26 Nisan 2004’te AB Genel İşler ve Dış İlişkiler Konseyi, KKTC’ye uygulanan ekonomik ambargonun ve izolasyonların kalkması için gerekli önlemlerin alınmasına karar verdi.
Üstelik alınan kararda KKTC’ye 259 milyon Avro’luk yardım yapılması da öngörülmüştü.
Ekonomik tüzük Kıbrıs Rus Kesimi’nin karşı çıkması ve AB’ye baskı yapması sonucu yürürlüğe girmedi.
***
Dönemin BM Genel Sekreteri Kofi Annan, 28 Mayıs 2004 yılında “iyi niyet misyonu”na ilişkin hazırladığı raporda şöyle diyordu:
“KKTC’ye karşı etnik baskı uygulamak ya da dünyadan tecrit etmek için geçerli nedenler bulunmamaktadır. Bu nedenle Güvenlik Konseyi’nin KKTC’nin ekonomik kalkınmasını önleyecek uygulamaların kaldırılmasına katkıda bulunması gereklidir.”
Kofi Annan’ın bu çağrısı neden önemsenmedi?
Bu sözler Denktaş’tan sonra ikinci Cumhurbaşkan Mehmet Ali Talat’a da verilmişti ama gerçekleşmedi.
Kıbrıs Türklerinin temel hak ve özgürlükleri tecrit edilirken bir ülkenin ekonomik, sosyal, kültürel, sportif, ticari hakları da tecrit ediliyordu.
Emperyalizm buydu işte…
Var olan gerçekleri görmemek, kendi çıkarlarına kullanmak… BM Genel Sekreteri Annan’ın hazırladığı raporu görmemek…
***
Siz bu yazımı okuduğunuz saatlerde ben KKTC’de olacağım…
KKTC Cumhurbaşkanı Dr.

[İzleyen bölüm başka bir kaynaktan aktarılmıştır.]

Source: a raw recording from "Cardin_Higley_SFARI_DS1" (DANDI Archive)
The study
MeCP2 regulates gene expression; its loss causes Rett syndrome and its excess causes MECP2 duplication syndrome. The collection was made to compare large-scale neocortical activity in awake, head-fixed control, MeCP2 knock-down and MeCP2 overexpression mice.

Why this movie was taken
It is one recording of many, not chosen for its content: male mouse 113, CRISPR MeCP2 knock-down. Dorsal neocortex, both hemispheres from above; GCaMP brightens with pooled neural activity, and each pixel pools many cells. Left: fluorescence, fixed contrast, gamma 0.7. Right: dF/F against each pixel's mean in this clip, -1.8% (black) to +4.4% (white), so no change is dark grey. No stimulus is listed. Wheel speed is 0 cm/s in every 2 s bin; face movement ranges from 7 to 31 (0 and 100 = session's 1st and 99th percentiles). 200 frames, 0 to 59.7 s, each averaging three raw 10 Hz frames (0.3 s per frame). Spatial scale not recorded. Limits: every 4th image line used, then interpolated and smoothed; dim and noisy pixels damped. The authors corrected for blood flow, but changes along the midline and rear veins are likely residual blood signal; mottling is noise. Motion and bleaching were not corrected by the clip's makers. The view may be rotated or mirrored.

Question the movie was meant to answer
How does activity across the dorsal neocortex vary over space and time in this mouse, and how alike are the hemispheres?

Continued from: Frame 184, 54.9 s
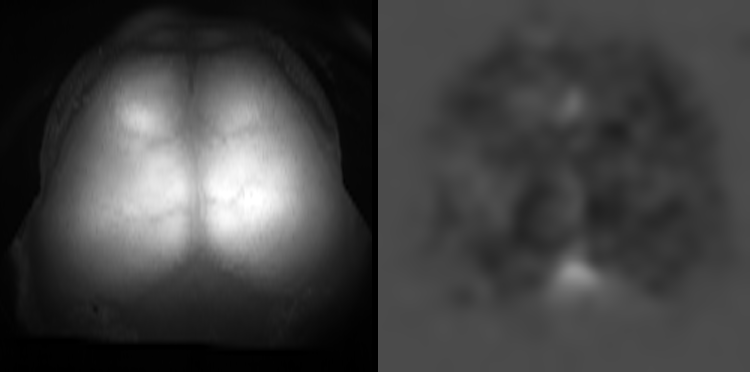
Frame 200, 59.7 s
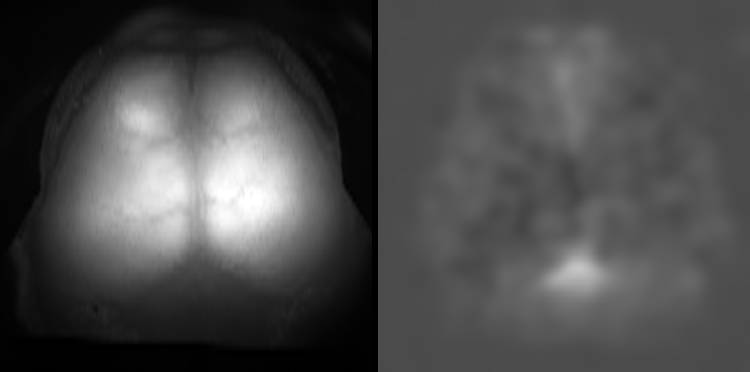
The cortex leaves its shared low and ends the recording near average, without another large posterior burst. Both hemispheres dip again at 55.5 s, jump to nearly 1% above average at 56.1 s and are slightly raised at 56.4 s, with central areas lagging on both sides. This rapid reversal argues against bleaching as the cause of the 54.9 s low and still allows a return of shared excitatory drive.

Veins then dominate: by 57.3 s the sagittal sinus and confluence are very bright. At 58.2 s frontal and anterolateral cortex rises to about 1% above average while the posterior cortex sits at or slightly below it, in closely mirrored form. Because the sagittal sinus is brighter still, blood could explain much of this rise. The activity then shifts back: at 59.1 s paired central patches and posteromedial cortex are about 1% raised while frontal areas have faded, and the sagittal sinus has dimmed. Frontal and then central and posterior firing would fit a small movement, since face movement is moderately raised in this bin, but it is a guess. By 59.4 s the rise has ended.

The confluence falls to near average at 58.8 s and is bright again by 59.7 s, so its steadiness in my last note did not continue. Across the clip the hemispheres match in broad swings and differ mainly in small, local ways. Without a control, neither can be attributed to MeCP2 knock-down.

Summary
The dorsal neocortex is a sheet of neurons driven by thalamus, long-range cortical connections and neuromodulators, with callosal axons linking its hemispheres. GCaMP reports their pooled activity, here mixed with residual blood signal. While the mouse sat still, both hemispheres mostly fluctuated together within about 1% of average, with the deepest shared lows at 4.2, 27.3 and 37.2 s. Nearly the whole cortex rose about 2% at 10.5 s, during raised facial movement, and was only slightly raised by 11.4 s. Posterior cortex, probably visual and retrosplenial, became modestly active near 8.7–9.0, 18.0, 24.6, 30.9 and 38.1–38.7 s while frontal areas stayed near or below average; a sinus confluence darker than its flanks favours a neural source. The strongest probably neural burst, about 3–4%, came at 41.7 s and ended within a second. The larger 43.5 s event passed the display ceiling, but signal beyond the cortex and its abrupt collapse suggest that blood contributed heavily. Frontal cortex rose while posterior cortex did not at 33.6, 35.4 and 54.0 s. The sinus confluence moved from very dark in the first 8 s to persistently bright after 43 s. Most cortex ended near average.

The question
The movie answers partly. Spatially, activity ranges from nearly cortex-wide (10.5 s) to posterior-dominant (38.1, 41.7 s), with posteromedial patches at 39.0 s, and frontal-dominant (35.4, 54.0 s). Temporally, it shows small swings over seconds and larger events lasting about a second or less. Mirror areas follow each other closely, with correlations of 0.92 to 0.98. Much of that is a signal shared by the whole sheet: once the cortex-wide average and the sinus signal are removed, mirror areas still correlate at about 0.8 or more medially and frontally but only about 0.3 laterally. Differences are brief and change sides: the hemisphere with the bright frontal patch was higher at 8.7 and 10.8–11.4 s, the other at 24.3 and 41.7–42.0 s, where posterolateral cortex differed by almost 1%. Saturation hides peak differences at 43.5 s. A still control mouse from the same collection shows similarly high mirror correlations and posterior pulses, so nothing here can be attributed to MeCP2 knock-down; that needs groups of mice.

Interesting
First, posterior pulses recur and twice narrow to paired medial patches (39.0, 42.6 s). They could reflect a visual–retrosplenial network event. In sleeping or anaesthetised mice this network is among the most activated around hippocampal ripples (PMC7096182), but awake ripples bring mainly retrosplenial deactivation in voltage and activation in glutamate signals (PMC9876570), so ripples are only one candidate. I am moderately confident that the pulses are neural, less so at 42.6 s. Hippocampal or thalamic recording and a finer face trace would test this.

Second, frontal and posterior cortex sometimes move in opposite directions on both sides. The frontal rise near 35 s coincides with the highest facial movement of the clip, the one at 54.0 s with almost the lowest, so they may have different causes. Motor cortex firing is plausible but unproven, because residual blood also varies by region. Whisker tracking at frame rate would help.

Third, veins and cortical margins brighten together after or between posterior events (39.9, 43.2, 45.3–45.6 s). Vessels show no sideways displacement, which leaves imperfectly corrected blood flow or a slight focus change. In mouse cortex, calcium-insensitive GFP can brighten by about 1% with movement (PMC12119086), as large as many swings here. The pattern is clear, but its cause is uncertain; a calcium-independent channel or GFP mice under this correction would help.

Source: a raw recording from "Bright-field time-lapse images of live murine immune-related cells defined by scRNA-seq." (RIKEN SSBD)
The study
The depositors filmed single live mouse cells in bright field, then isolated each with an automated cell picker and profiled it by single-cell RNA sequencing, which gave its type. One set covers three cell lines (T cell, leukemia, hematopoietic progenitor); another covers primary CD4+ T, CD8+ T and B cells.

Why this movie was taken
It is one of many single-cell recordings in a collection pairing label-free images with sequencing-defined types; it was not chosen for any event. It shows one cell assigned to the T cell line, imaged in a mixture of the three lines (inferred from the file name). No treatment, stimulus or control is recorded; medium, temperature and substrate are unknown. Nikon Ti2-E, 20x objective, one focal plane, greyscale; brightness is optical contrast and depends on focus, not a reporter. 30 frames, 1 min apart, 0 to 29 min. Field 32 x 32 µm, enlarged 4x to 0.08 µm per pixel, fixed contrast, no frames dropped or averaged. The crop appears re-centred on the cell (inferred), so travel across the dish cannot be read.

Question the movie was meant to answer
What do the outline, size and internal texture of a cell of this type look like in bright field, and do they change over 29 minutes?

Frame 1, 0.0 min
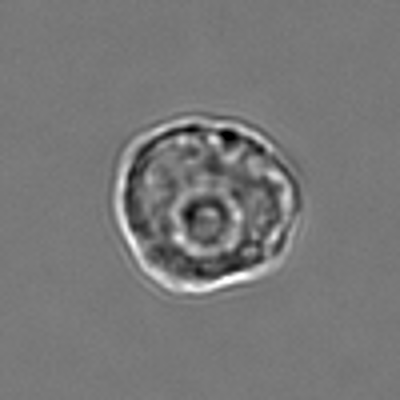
This is a single mouse cell, assigned by sequencing to a T cell line, alive and filmed without label. Proliferating T-lineage cells typically have a large nucleus with prominent nucleoli and a thin shell of cytoplasm holding mitochondria, vesicles and lipid droplets. Beneath the membrane, an actomyosin cortex keeps the cell round under tension, and local actin growth or cortical weakening lets it ruffle, bleb or polarise. With no stimulus recorded, the movie probes only how much this architecture rearranges by itself over 29 minutes.

The cell is now about 14 µm across, well above the 6–8 µm usual for resting mouse T cells and consistent with a growing, cycling line cell. Its continuous, sharp boundary suggests an intact membrane. The cortex is not uniformly rounded: one flank pushes out into a blunt corner with a doubled edge, probably a shallow ruffle or bleb, but no uropod or long protrusion is visible. Small, high-contrast bodies lie mostly near the periphery, probably vesicles or droplets. Off centre sits a ringed body nearly 6 µm across; it could be a large nucleolus or a vacuole, with defocus adding to the rings. The nuclear envelope cannot be traced confidently, and I see no cleavage furrow or metaphase plate.

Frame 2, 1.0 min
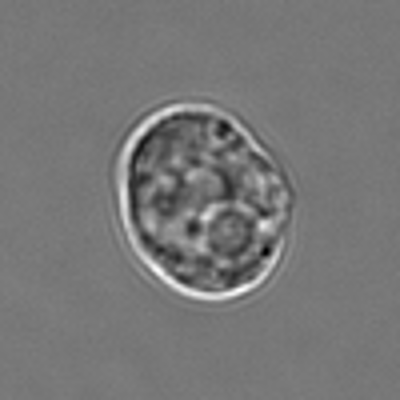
The cell remodels its cortex within a minute, changing from a roughly round outline to a blunt oval about 16 by 12–13 µm. The doubled edge beside the corner has smoothed into a convex curve, which fits a shallow ruffle or bleb being drawn back in. The corner itself persists as a blunt angle with an indistinct, broken boundary, and the flank on its other side has flattened. Actomyosin turns over in tens of seconds in other leukocytes, so local contraction and relaxation could do this without a stimulus. I see no true protrusion or uropod.

The interior rearranges too. The ringed body sits about 2.5 µm closer to the smoothed flank, with a fainter rim, and a second rounded outline is now visible beside it. Such a displacement slightly favours a vacuole over a nucleolus, but a loosely attached cell tilting through the focal plane could produce the same change. Simple in-plane rotation fits poorly, because a dark body under the opposite edge has barely moved.

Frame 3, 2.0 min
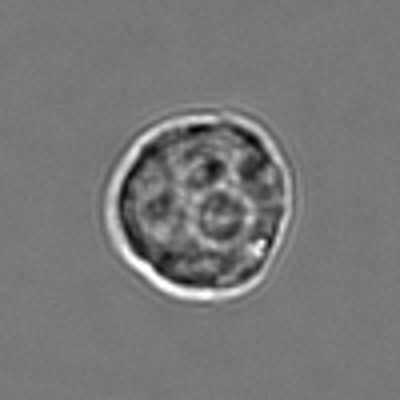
The cell rounds up again, going from the blunt oval to a nearly circular outline about 14–15 µm across with little change in projected area. That fits a cortex redistributing tension around a roughly constant volume better than swelling or shrinkage, though tilting of an elongated cell could also shorten its long axis. The flattened flank now bows outward, and the boundary that was indistinct beside it is continuous, so the blur was probably local relief or focus rather than a membrane breach. A slight kink on the opposite flank suggests the cortex is still uneven.

The ringed body moves about 1.5 µm back toward the centre, keeps its size and regains a complete rim. Its interior now shows texture, which weakens my earlier lean toward a clear vacuole. With other dark bodies nearby, it could be one of several nucleoli, but I cannot trace an enclosing nuclear envelope. A peripheral granule beside it is now strongly refractile, probably from a shift in focal depth.

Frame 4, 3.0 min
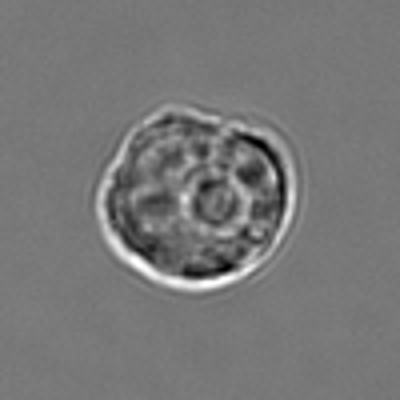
The cell breaks its round symmetry again. One stretch of cortex pushes out roughly 1 µm into a blunt corner, while the membrane flattens or dips slightly on both sides of it, with a small notch separating the corner from the next smooth lobe. The angular shape fits an actin-driven ruffle, or contraction of the neighbouring cortex, better than a smooth hemispherical bleb, though one focal plane cannot settle this. As similar relief came and went in the first two minutes, the cortex seems to be repeatedly active, and this is still not a uropod or a stable front.

The interior is steadier than the edge. The ringed body shifts less than 1 µm relative to the cell and keeps its size and textured centre, and the dark body beside it stays near the same flank. This favours local cortical remodelling over a large whole-cell tilt, but does not separate nucleolus from vacuole. The peripheral granule loses its strong refractility, consistent with passing through focus.

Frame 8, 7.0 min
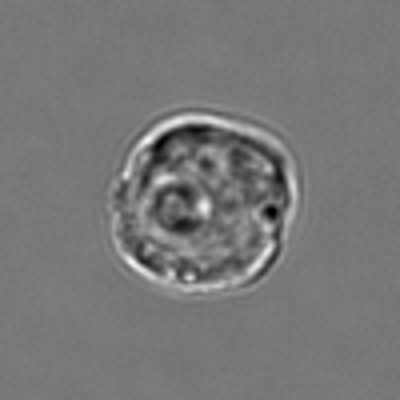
The cell keeps shifting cortical activity from one flank to another without settling on a front. The corner seen at 3 min smooths away by 5 min. A pale, broad lobe then swells on another flank, about a quarter-turn away, at 6 min and has mostly shrunk by 7 min, leaving an irregular edge. Its smoothness and sparse contents suggest a bleb, where pressure pushes membrane out before actomyosin rebuilds beneath it; blebs in other cells retract over 1–2 min (PMC4632591). A new notch and doubled edge lie on the far side, but I see no aligned chromosomes to suggest a cleavage furrow. The cell remains about 13–16 µm across.

The interior was not lastingly steadier than the edge, as my last note implied: the ringed body travels nearly 4 µm across the middle while staying round. A dark granule meanwhile settles against the opposite cortex, and a small ringed vesicle moves to a third flank. These differing paths suggest rolling, internal flow or both, and still allow nucleolus or vacuole.

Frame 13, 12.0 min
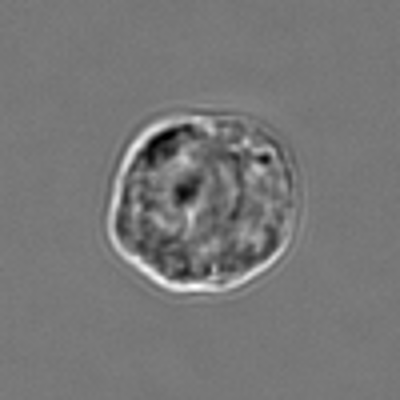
The cell keeps remodelling its cortex without polarising. The notch and doubled edge of 7 min are gone by 9 min, which argues against a furrow. One side then tapers bluntly at 10 min, the outline turns angular at 11 min, and by 12 min the cell is rounder, 14–15 µm across, with shallow lobes. Tension is probably still being redistributed by actomyosin turnover, and no stable front or uropod has formed.

The ringed body, sharply rimmed and about 5 µm wide through 11 min, loses its closed ring by 12 min, and a compact dark spot lies 2–3 µm away. Rolling out of focus is the likeliest cause, because a granule near another flank also vanishes in that minute and a dark patch appears under the cortex. If it is a vacuole, collapse or fusion is possible; a nucleolus would rarely dissolve so fast. A persistent dark granule, probably the same one, shifts about 4 µm along its flank, unlike the wandering ring, so rigid in-plane rotation alone cannot explain the motion.

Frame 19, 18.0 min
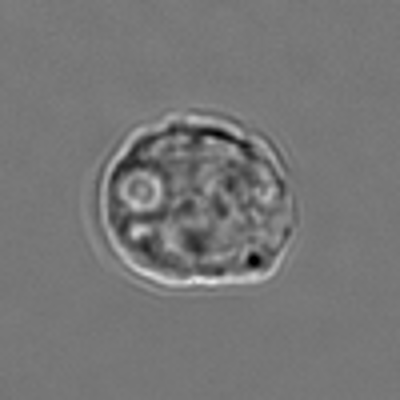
The cell keeps turning over its cortex without committing to a front. It is oval at 14 min, fairly smooth at 15 min and blunt-sided at 16 min, then pushes out two shallow, pale lobes at 17 min, probably small blebs. By 18 min both are gone, and a stepped, doubled edge has formed on another flank while the side opposite it flattens. At about 15 by 13 µm, the cell shows no clear swelling, shrinkage or division.

The ringed body is back at 13 and 14 min, about 4.5 µm wide near the same flank, which argues that its loss at 12 min was a passing change of focus rather than collapse or dissolution. It fades to a vague patch at 15–16 min. A granular round body shows within about 2 µm of that place at 17 min and is sharply ringed by 18 min, with its contrast reversed: a bright ring in a dark surround replaces the dark interior in a bright rim. Transparent objects nearly vanish at exact focus and change sign across it (PMC3928359), so one durable body, probably a vacuole beside the cortex, may have crossed the focal plane; a second body rolling in is not excluded. The compact dark spot of 12 min probably persists to 17 min, drifting about 3 µm inside a smoother central zone with partial borders from 15 min, which would fit a nucleolus in a nucleus.

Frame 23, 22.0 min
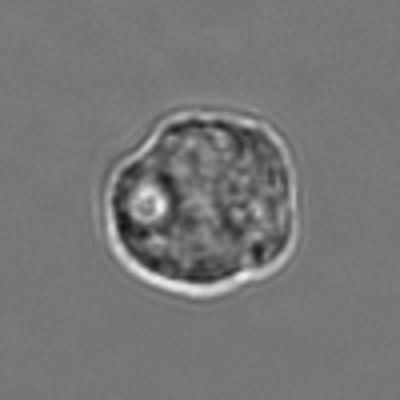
The cell keeps remodelling its cortex while its interior holds together, suggesting less rolling than before. Its outline tapers bluntly at 19 and 21 min, with an irregular flank at 20 min. By 22 min it is about 15 µm across, with a broad hollow near the ringed body and a small notch roughly opposite. Together these might suggest a furrow, but they are shallow and unequal, and no chromosome plate is visible, so local actomyosin contraction is likelier.

The ringed body stays beside the same cortex, shifting only 1–2 µm and remaining about 3–3.5 µm wide. A small refractile granule lies about 3 µm from it, faint at 21 min. That persistence favours a stable vacuole or large endosome with an attached or neighbouring granule; its changing centre could reflect moving contents or focus. The dark granule also keeps to its flank. An oval body about 3 µm wide becomes distinct centrally at 19–21 min, then fades. Its place within a paler, partly bordered zone fits a nucleolus; straight streaks nearby at 21 min could be nuclear folds. Its fading is probably a focus change, since a nucleolus would rarely disassemble within a minute.

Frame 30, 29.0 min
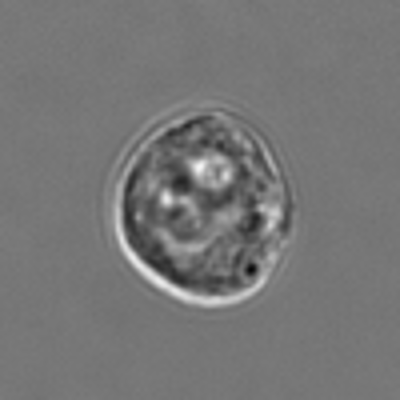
The cell reaches the end of the movie still shifting cortical activity without polarising or dividing. The hollow and notch of 22 min are gone by 26 min, which argues against a furrow. A blunt corner with a doubled edge juts from one flank at 25 min and has rounded off by 26 min. A pale, doubled rim then lifts on one flank at 27 min, and a dark-edged lobe on another at 28 min. By 29 min that side has a doubled, indistinct edge, and the cell is about 15 by 13 µm. This fits brief blebs or ruffles, possibly one travelling around the cortex, but blebs in other cells retract over 1–2 min (PMC4632591), so one-minute sampling cannot show that.

The oval body that faded at 22 min is faintly visible again at 23–24 min, which supports a focus change. The ringed body then moves about 4 µm, from the cortex to the middle, between 24 and 25 min, so my suggestion of less rolling held only briefly. Its refractile granule stays 3–4.5 µm away while the axis joining them swings about 90° one way from 24 to 27 min, about 45° back at 28 min, then forward again at 29 min. The dark granule near the edge turns in the same sense in the last two steps, though its roughly 7.5 µm jump at 29 min may mix two granules. This shared motion suggests rolling and favours a durable vacuole or endosome with a linked granule. A curved border around a rounded body at 29 min could be nuclear envelope and nucleolus.

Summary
This T-lineage line cell keeps its projected size roughly steady and stays unpolarised while its surface and contents keep rearranging. Actomyosin beneath the membrane probably holds it near round, with local weakening or contraction raising brief ruffles and blebs. The cell goes from round to blunt oval at 1 min and rounds up again at 2 min. A corner forms at 3 min and a broad, bleb-like lobe at 6 min, which has mostly shrunk by 7 min. Shallow lobes or doubled edges follow at 17–18 and 25–29 min. Notches at 7 and 22 min disappear, so neither became a cleavage furrow.

Inside, a ringed body about 4.5–5 µm wide wanders, loses its ring at 12 min, regains it at 13–14 min and fades at 15–16 min. From 17 min a round body appears at nearly the same place, bright-ringed by 18 min, and lasts to the end. It may be the same body seen from the other side of focus. Rolling, internal flow and focus changes probably all contribute. The cell shows no division, lysis, stable front or uropod.

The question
The movie answers partly. The outline is clear: this cell is rounded but uneven, about 13–16 µm across, with a continuous edge in most frames. It changes minute by minute, while projected area stays near 160 µm², varying by a few percent with no sustained trend. The kymograph agrees: the sampled edge mostly stays within about 1 µm of its starting position, apart from a larger swing at 20–21 min that may include re-centring. Texture is granular, with ringed bodies and peripheral granules, and it changes throughout. What these bodies are, and how much is real rearrangement, stays unresolved in one focal plane. One cell cannot define its type: of three other cells assigned to this line, all change outline, but only one carries a similar bright ringed body, visible throughout its recording.

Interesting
1. Cortical activity moves between flanks without settling (3, 6–7, 17–18, 25–29 min). The cell may be mechanically excitable but unpolarised, or stressed by handling. I am fairly sure of the shape changes, unsure of the cause. Blebs in other cells retract over 1–2 min (PMC4632591), so one frame per minute undersamples them. Faster imaging with an F-actin and myosin reporter, plus blebbistatin and a viability dye, would test this.

2. The bright-ringed body persists from 18 to 29 min with a refractile granule 3–4.5 µm away. The two swing together through about 90° from 24 to 27 min and partly back at 28 min. It could be a vacuole or large endosome with a linked droplet or lysosome, carried by a rolling cell. Confidence is moderate for persistence and shared motion, low for identity. Fluid-phase dextran, LysoTracker and a neutral-lipid dye would distinguish these.

3. The early and late ringed bodies may be one object. The early one has a dark interior in a bright rim; the late one is a bright ring whose dark surround lies about where that rim was, and between them only a vague patch shows. Transparent objects nearly vanish at focus and change sign across it (PMC3928359), so a durable body could have crossed the focal plane at 15–17 min. Confidence is moderate; two bodies exchanging places would look similar. A z-stack each minute, with a DNA dye to exclude a nucleolus, would settle it.

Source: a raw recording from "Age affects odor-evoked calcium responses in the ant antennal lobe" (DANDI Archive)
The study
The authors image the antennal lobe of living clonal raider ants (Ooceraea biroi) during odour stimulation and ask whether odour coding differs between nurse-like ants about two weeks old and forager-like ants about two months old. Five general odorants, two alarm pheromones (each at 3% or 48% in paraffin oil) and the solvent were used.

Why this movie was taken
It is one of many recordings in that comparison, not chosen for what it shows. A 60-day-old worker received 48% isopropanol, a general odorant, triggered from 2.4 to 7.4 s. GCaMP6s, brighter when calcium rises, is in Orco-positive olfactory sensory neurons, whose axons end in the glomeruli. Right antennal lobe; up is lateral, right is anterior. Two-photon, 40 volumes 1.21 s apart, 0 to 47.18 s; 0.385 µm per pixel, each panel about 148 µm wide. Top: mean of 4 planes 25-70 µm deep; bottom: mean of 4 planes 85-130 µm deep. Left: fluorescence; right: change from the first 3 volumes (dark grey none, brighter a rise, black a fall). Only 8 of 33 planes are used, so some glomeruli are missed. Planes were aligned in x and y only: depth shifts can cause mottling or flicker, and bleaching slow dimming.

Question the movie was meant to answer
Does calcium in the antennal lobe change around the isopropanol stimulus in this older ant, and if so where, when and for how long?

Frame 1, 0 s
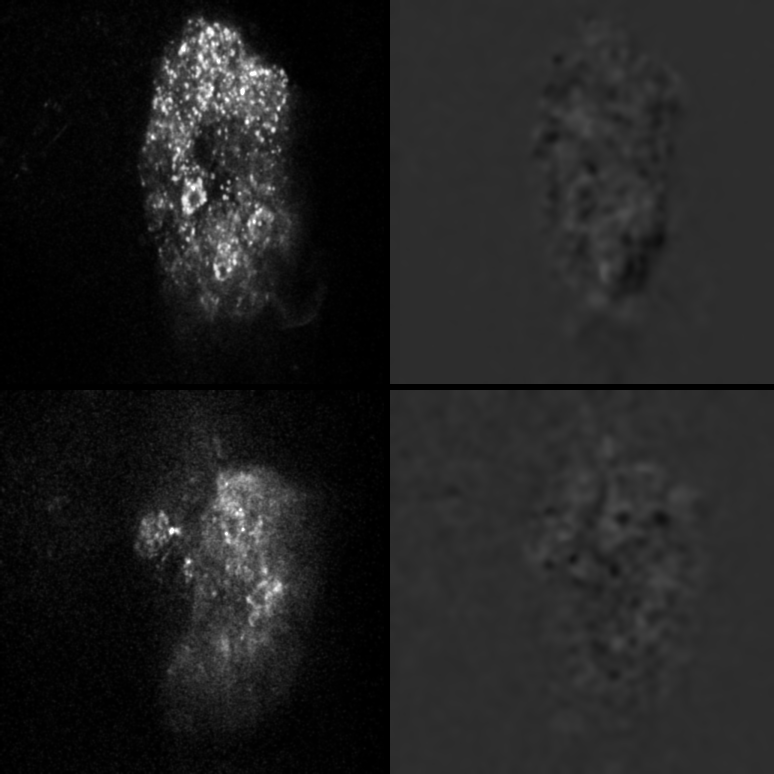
The axon terminals of olfactory sensory neurons fill this ant's right antennal lobe, the first odour relay in its brain. In the antenna, these neurons express odorant receptors that pair with Orco to form cation channels. In insects generally, neurons sharing a receptor send their axons to the same glomerulus, where they excite projection neurons and exchange signals with local interneurons. Spikes reaching the terminals open calcium channels, so GCaMP6s here reports sensory input rather than the lobe's output. The experiment asks which glomeruli isopropanol recruits, and for how long, in a forager-aged worker.

At 0 s no odour has been triggered, and the lobe is at rest. Resting GCaMP6s already outlines its anatomy: labelled terminals pack the shallow lobe as dense puncta, and several medial glomeruli have brighter rims around dimmer centres, probably because sensory axons concentrate at the periphery. The dark central gap is probably neuropil or tracts with few Orco-positive axons. Deeper, one glomerulus lies apart, posterior to the main mass. The change map shows only fine, mixed rises and falls, with no whole glomerulus standing out. This volume belongs to its own baseline, so the mottling probably reflects noise and slight movement, including at the anterior-medial edge.

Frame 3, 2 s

Derviş Eroğlu’nun desteğinde Lefke Avrupa Üniversitesi ve Çanakkale 18 Mart Üniversitesi’nin ortaklaşa düzenlediği “Uluslararası İzolasyonlar Toplantısı”nı izleyeceğim.
Toplantıya Türkiye, Rusya, İtalya, Japonya ve Azerbaycan’dan bilim insanları, siyasi liderler katılacak.
KKTC’ye ambargonun hem ekonomik, hem siyasal, hem hukuksal, hem sportif, hem de insani boyutu tartışılacak.
Elbet burada bir önemli noktayı eklemem gerekiyor…
Ve bir soru:
“Acaba bugün kaç KKTC yurttaşı AB üyesi Rum Kesimi’nin pasaportunu taşıyor?”